Brown and Outram's efforts were much assisted by the appointment of Gernan Wheatcroft to manage the canal at Bugsworth and Whaley Bridge. He proved so efficient that he was able to use the threat of resignation to gain the addition of £30 to his £75 a year salary to keep and maintain a horse to assist him in his duties. In a move that would not disgrace a modern marketing organisation, the quarry owners retained Outram's future father-in-law, Dr. James Anderson, the Scottish agricultural expert, to write a treatise on the benefits of lime in farming, which they published.

Trade increased rapidly and it was becoming necessary to double the railways. Attracting suitable labour was also a problem. Cottages were rented to convert into dormitories, and Wheatcroft opened a shop where goods could be purchased cheaply. At one point, the employers offered "a good flannel waistcoat and trousers" for each worker, plus a jug of ale each day.

The Marple railway was still a serious bottleneck. The canal company still lacked funds to complete the Marple locks and the Combs Reservoir that would be necessary. A petition to Parliament was considered but, finally, £24,000 was borrowed from Samuel Oldknow and Arkwright and the work was completed in 1805.

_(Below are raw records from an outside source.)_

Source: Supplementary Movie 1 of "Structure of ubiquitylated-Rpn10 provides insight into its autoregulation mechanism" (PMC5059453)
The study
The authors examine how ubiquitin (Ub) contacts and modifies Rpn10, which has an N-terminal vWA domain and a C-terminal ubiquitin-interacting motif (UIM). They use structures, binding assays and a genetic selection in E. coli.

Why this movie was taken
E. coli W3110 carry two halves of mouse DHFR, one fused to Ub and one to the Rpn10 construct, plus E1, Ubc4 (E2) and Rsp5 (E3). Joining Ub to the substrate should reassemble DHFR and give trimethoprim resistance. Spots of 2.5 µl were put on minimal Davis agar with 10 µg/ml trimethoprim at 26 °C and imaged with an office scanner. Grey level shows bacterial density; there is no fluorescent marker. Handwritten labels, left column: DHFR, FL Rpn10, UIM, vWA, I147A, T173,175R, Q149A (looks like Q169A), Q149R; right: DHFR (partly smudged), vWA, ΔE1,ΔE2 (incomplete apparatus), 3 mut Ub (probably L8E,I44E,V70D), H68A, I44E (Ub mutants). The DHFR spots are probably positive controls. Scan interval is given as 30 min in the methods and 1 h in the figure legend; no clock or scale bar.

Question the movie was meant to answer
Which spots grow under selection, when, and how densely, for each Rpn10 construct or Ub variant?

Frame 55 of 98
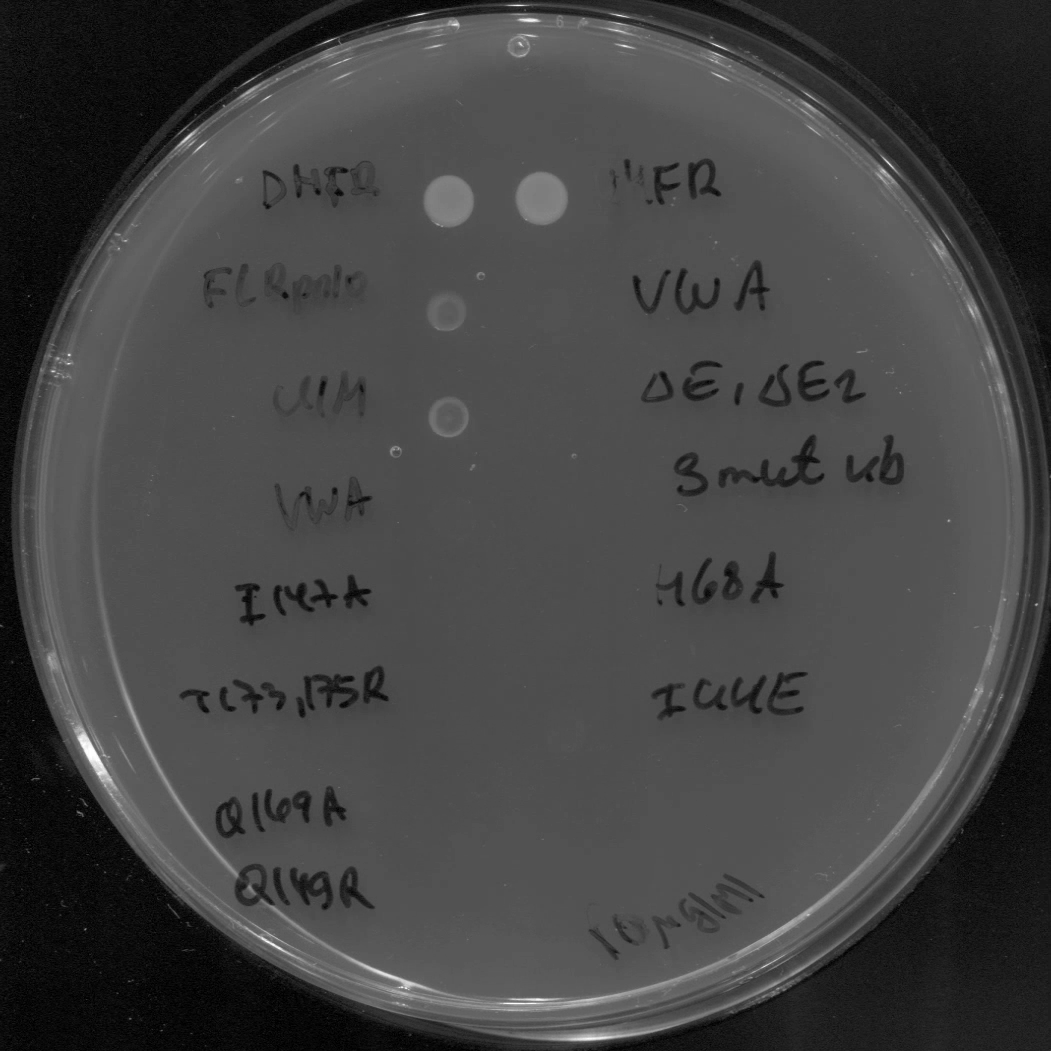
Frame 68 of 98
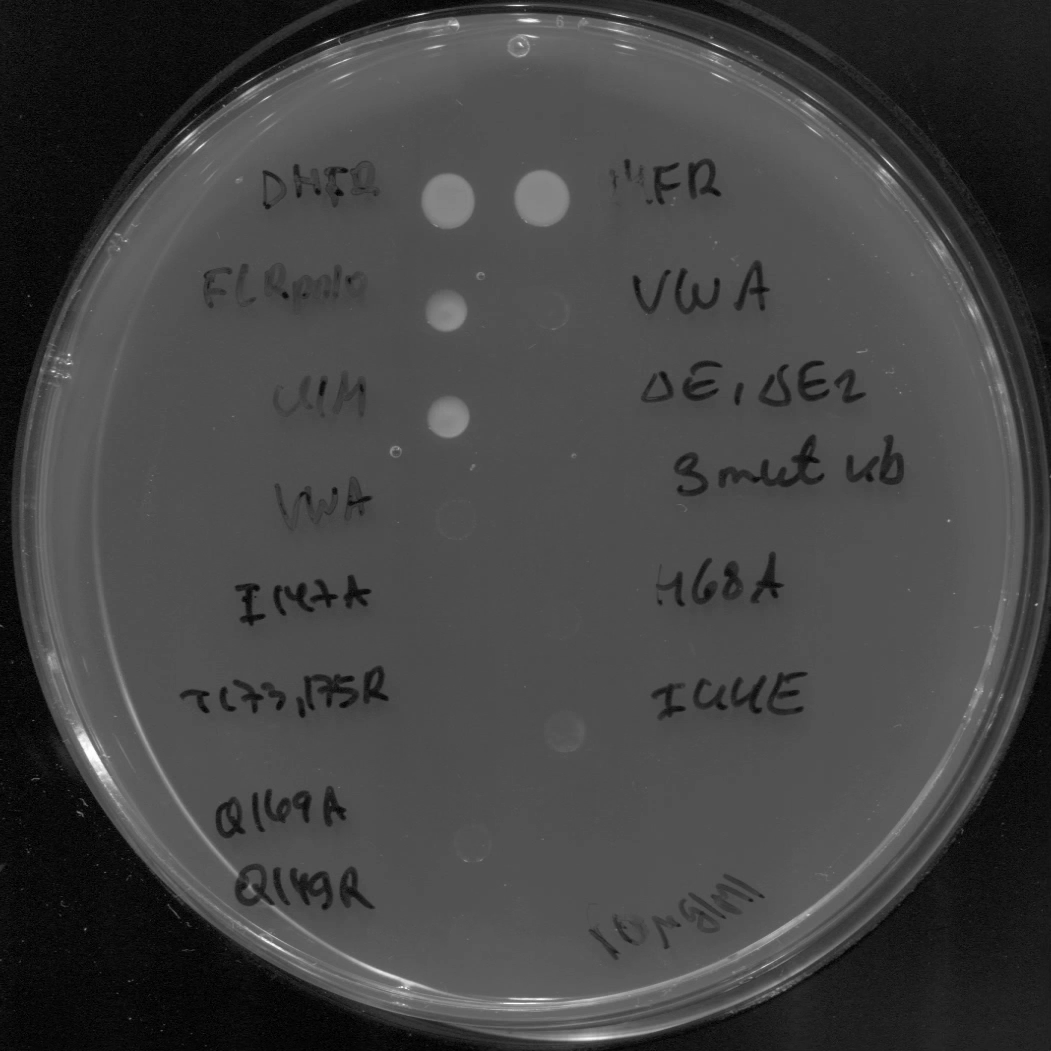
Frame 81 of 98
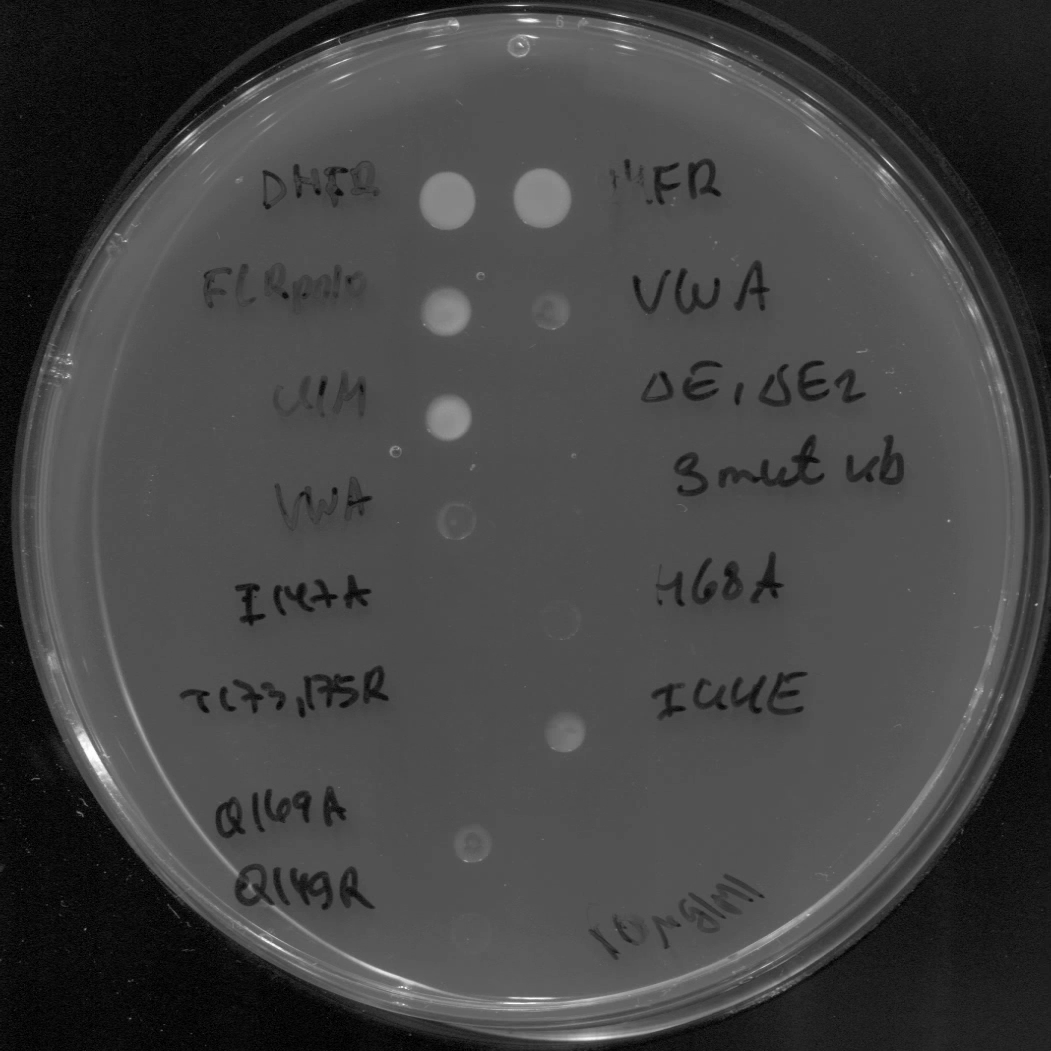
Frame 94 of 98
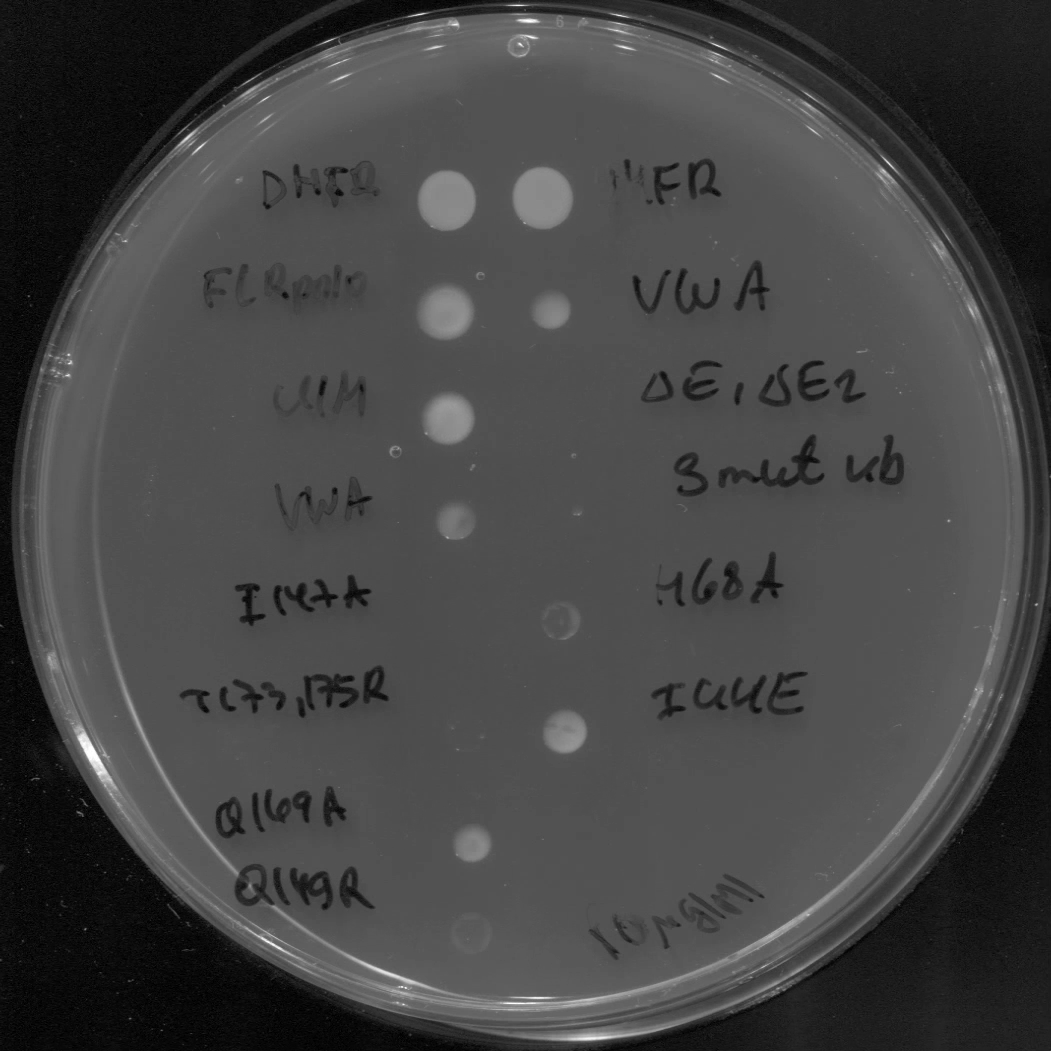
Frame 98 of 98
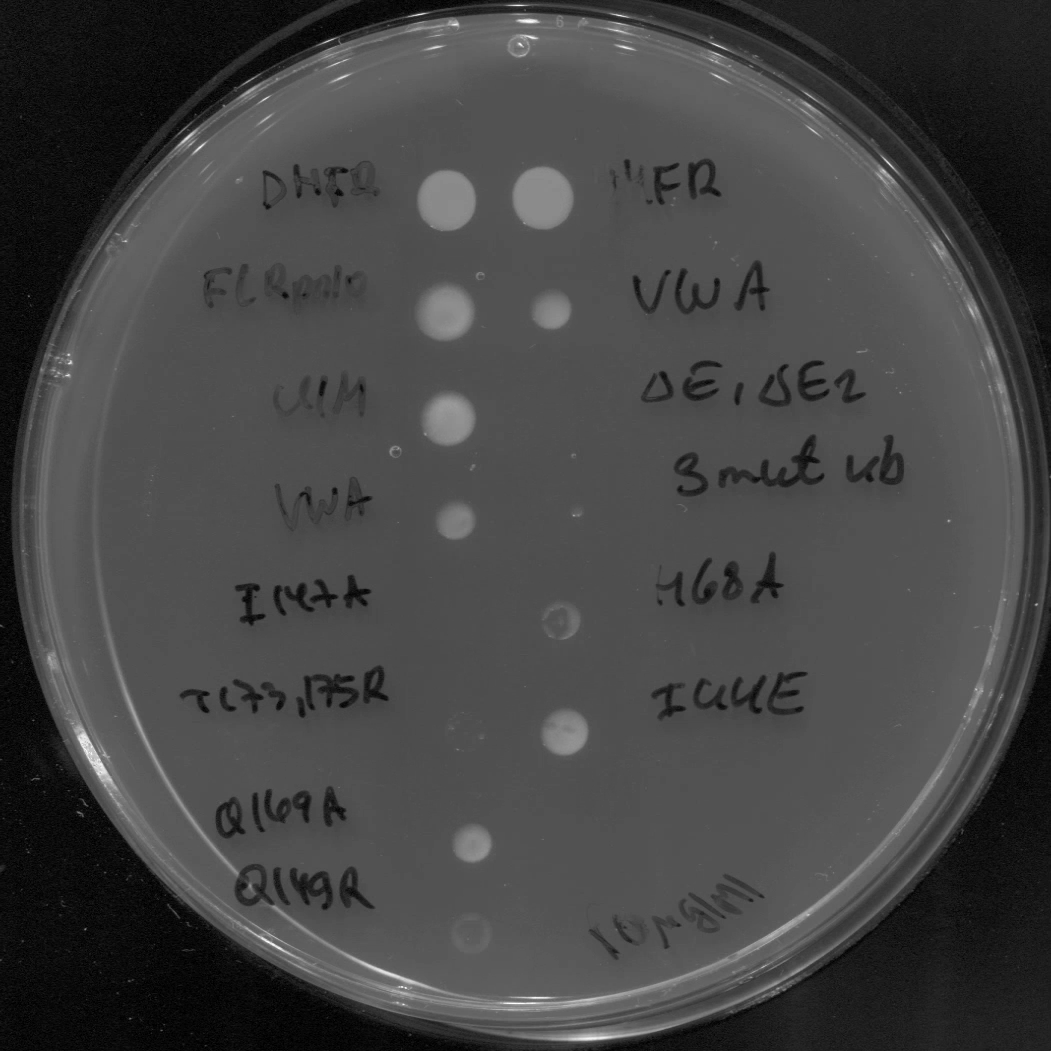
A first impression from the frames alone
Ub I44E supports earlier and denser growth than H68A and even wild-type vWA with (presumably) wild-type Ub. Seen: I44E is a faint patch by about frame 55, fills into a compact disc by about 81-86, and ends near control density. H68A is still a ring at frame 98, and both vWA spots trail I44E throughout. Known: I44 is the centre of the hydrophobic patch that most Ub-binding domains and many ligase exosites contact, so a charged residue there would be expected to impair rescue. Inference: if the Rpn10 partner is the same vWA, I44E acts like a gain of function. One possibility is that damaging the patch reduces Rsp5 processivity or non-productive Ub binding, so more of the Ub-DHFR half ends up as single, foldable conjugates. Better expression, a different Rpn10 partner, drug resistance or swapped H68A/I44E spots could also explain it; the earlier notes record that these rows are in the opposite order on the companion plate.

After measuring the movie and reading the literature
Patch-mutant ubiquitin spot outgrows both normal vWA spots
In one spot on one plate, bacteria that should need to attach ubiquitin to Rpn10 grew sooner and denser with ubiquitin mutated at its main binding patch (I44E) than at both unmutated vWA spots, but the paper's own graph shows the reverse order, so an advantage of the mutant is not established.

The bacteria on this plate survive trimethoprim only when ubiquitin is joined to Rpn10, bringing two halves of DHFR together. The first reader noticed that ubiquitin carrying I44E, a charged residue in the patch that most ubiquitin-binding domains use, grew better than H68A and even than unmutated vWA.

At Bugsworth, limestone brought down the tramway was either put into boats to be taken to Manchester and beyond or it was put into lime kilns to be burnt to produce quick lime. The trade in limestone and quick lime (also known as burnt lime), as well as the transport of coal into the basin for firing the kilns, accounted for the greatest proportion of the Canal Company's income.

===Decline===
With the coming of the railways, the canal began to lose its business and in the 1920s the Peak Forest Tramway and Bugsworth Basin closed. Later, the lower level of the canal and Marple locks fell into disuse, to the extent that by the early 1960s the lower part of the canal was impassable.

===Restoration===
In the late 1960s and early 1970s, the Peak Forest Canal Society and the Inland Waterways Association campaigned for the restoration of the Peak Forest and Ashton Canals, and they reopened on 1 April 1974. The Lower Peak Forest Canal, from Dukinfield Junction to Marple, was one of seven stretches of canal formally designated as remainder waterways that were re-classified by the British Waterways Act 1983 of 8 February 1983. Under the act, a total of 82 route miles (132 km) were upgraded to Cruising Waterway Standard.

Bugsworth Basin remained derelict for much longer, but was the subject of long-term restoration attempts by the Inland Waterways Protection Society. It was finally re-opened to navigation in 2003 after professional restoration work was undertaken by British Waterways.

In October 2021, lock numbers 5, 7, 9 and 16 were among 142 sites across England to receive part of a £35-million grant from the government's Culture Recovery Fund.